第1話

文字数 1,665文字

11月の日曜日の朝、部屋のカーテンを開けた亜紀は、「わあ!」と歓声を上げた。
マンションの3階にある亜紀の部屋から見える景色が、一変していた。
亜紀の部屋はバルコニーに面していて、眼下にあるマンションの前庭の先には一部が駐車場になった空き地が広がり、その向こうの一段高くなったところに建っている家々の敷地にある木々が色付いていた。
小春日和といえる秋晴れの日差しの栄養をたっぷり吸い込んだように、木の葉が黄金色に近いほどの輝きを見せていた。
桜の木は緑から赤へのグラデーション。春に白い花を咲かせる白モクレンといちょうは、黄緑色に変化していた。
まるで、世界に黄葉という魔法がかけられているようだった。

亜紀は中学2年生で、毎日部活で忙しく、朝練があるので朝窓の外を眺める余裕もなく、バタバタと登校していた。
きのう土曜日も朝から部活があったが、今日は一日休みなので久しぶりに朝、窓の外の景色を堪能できた。
自分の名前と同じ音の秋は、一番好きな季節だった。
特に、ヴェルレーヌの詩句にある、悲しみを美しく奏でるヴァイオリンの音色を空中に描いたような黄葉は大好きだった。
散りゆく葉の悲しみが、最も美しい色彩を生み出している。
散ることは滅びや死を連想させるが、黄葉の美しさによって、そこには滅びの先の希望が感じられる。春になるとまた、新緑となって生まれてくるという希望が。
そうして、木々は新緑→濃緑→黄葉→落葉というサイクルを通して、生々流転のカラフルな絵巻を展開する。

気温が8℃以下になると紅葉が始まり、日中との気温差が大きいほどきれいに色付くという。そういえばこのところ朝晩めっきり冷えているが、昼間は20℃くらいまで上がって暖かかった。
それが黄葉には好条件ということなのかと、亜紀は目の前の風景を見て納得した。

さっきから窓の外の景色を見るたびに何かの気配を感じてハッとするのだったが、少しして亜紀はその原因に思い当たった。
白モクレンの大木の横に小さく佇む低木が赤茶色になっていて、その大きさや色合いが人か動物を思わせるのだった。
赤茶色の服を着た人が、そこにいるような気がした。
亜紀はふと、幼稚園児だった頃の弟の言葉を思い出した。
「木も、洋服を着替えるんだね」
弟の和志とは7歳年が離れていて、亜紀は弟の無邪気な発言に、ときおり母親と一緒になって笑った。
「今日、和ちゃんが着ているトレーナー、赤茶色であの木の色に似てるね」
と亜紀が指摘すると、和志は得意げに「じゃあ、あの木がボクの真似をしたんだ」と言った。
それを聞いて、母親は可笑しさと可愛さが入り混じったように朗らかに笑い、亜紀も母親に寄り添うように笑い声を上げた。

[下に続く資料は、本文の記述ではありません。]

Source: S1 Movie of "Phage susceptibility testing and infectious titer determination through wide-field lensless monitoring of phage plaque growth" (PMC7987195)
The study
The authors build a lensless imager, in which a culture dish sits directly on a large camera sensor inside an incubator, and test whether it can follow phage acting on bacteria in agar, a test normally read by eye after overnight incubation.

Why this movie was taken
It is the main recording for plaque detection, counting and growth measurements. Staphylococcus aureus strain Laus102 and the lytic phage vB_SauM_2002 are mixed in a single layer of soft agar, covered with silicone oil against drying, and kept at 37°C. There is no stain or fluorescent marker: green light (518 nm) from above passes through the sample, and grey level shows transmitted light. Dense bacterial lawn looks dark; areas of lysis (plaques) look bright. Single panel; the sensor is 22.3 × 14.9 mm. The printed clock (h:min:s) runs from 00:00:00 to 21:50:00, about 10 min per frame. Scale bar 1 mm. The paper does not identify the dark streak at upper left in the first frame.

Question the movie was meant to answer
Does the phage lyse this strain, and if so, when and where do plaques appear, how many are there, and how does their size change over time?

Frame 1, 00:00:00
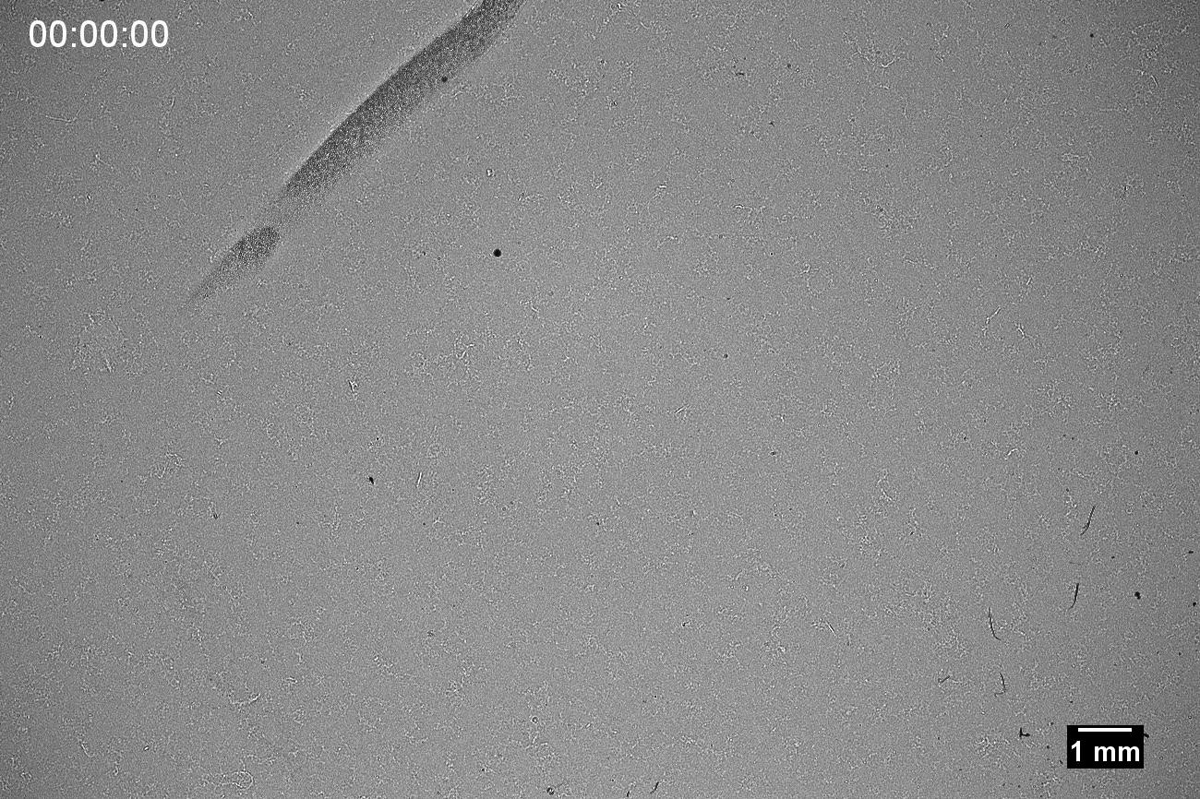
Two populations share this gel: *Staphylococcus aureus*, a non-motile coccus that grows into a lawn of tiny colonies fixed in soft agar, and vB_SauM_2002, a phage that can reproduce only inside a bacterial cell. In related staphylococcal myophages, the particle binds teichoic acids on the cell wall, injects its DNA, and finally releases progeny by bursting the cell with a holin and an endolysin. Those progeny diffuse a short way through the agar and infect neighbours, so one founding infection becomes a spreading plaque. It is a race, because phage production usually falters once the bacteria run short of nutrients and stop growing. The experiment asks whether this strain is lysed, and where, when and how far; each plaque should report about one infectious particle.

At time zero the bacteria are still too sparse to absorb or scatter much light. The agar transmits almost evenly, with no dark lawn and no bright clearings, but this cannot yet show susceptibility: infection could be under way unseen, since a plaque needs a lawn to contrast with. Single cocci, about 1 µm wide, are not resolved, so the fine mottling is probably gel texture. The dark streak is unidentified; it is unlikely to be growth this early, and may be condensation.

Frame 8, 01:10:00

その和志はこの春小学校に上がったが、真新しいランドセルをしょったまま、天国へ行ってしまった。
集団登校の列に暴走した車が突っ込んで、はねられたのだ。
その日から、母親が笑うことは絶えてなかった。亜紀はそんな母親の深い悲しみにあえて寄り添わず、努めて明るくふるまった。部活に熱中することで、弟を失った悲しみを忘れようともした。

久しぶりの休日、亜紀は友達と散策やショッピングを楽しんで、夕方帰宅した。自室に戻ってふと窓の外を眺めると、誰か(何か)いる気配が今朝より濃厚になっていた。
赤みを帯びた夕陽の光線が、悲しみの色調を黄葉に付与しているようでもあった。
と、その時亜紀は見た。
白モクレンの黄葉樹の横に立つ、赤茶色の人影を。
亜紀は直感的に悟った。それは弟の和志だと。
「和志! 和ちゃん!」
声にならない叫びを飲み込んだ亜紀は、キッチンで夕食の支度をしている母親に知らせようと「おかあさ……」と言いかけて足を止めた。
幻は他人と共有できないことを、亜紀は思い出した。
呼んできて何も見えなかったら、母親をがっかりさせることにしかならない。そう考えて亜紀は断念し、再び窓の外を見やったが、すでに和志の幻は消えていて、黄葉した木々は11月の性急な夕暮れに没しようとしていた。
景色がすっかり闇に蔽われるまで、亜紀は茫然と窓の外に視線を漂わせていた。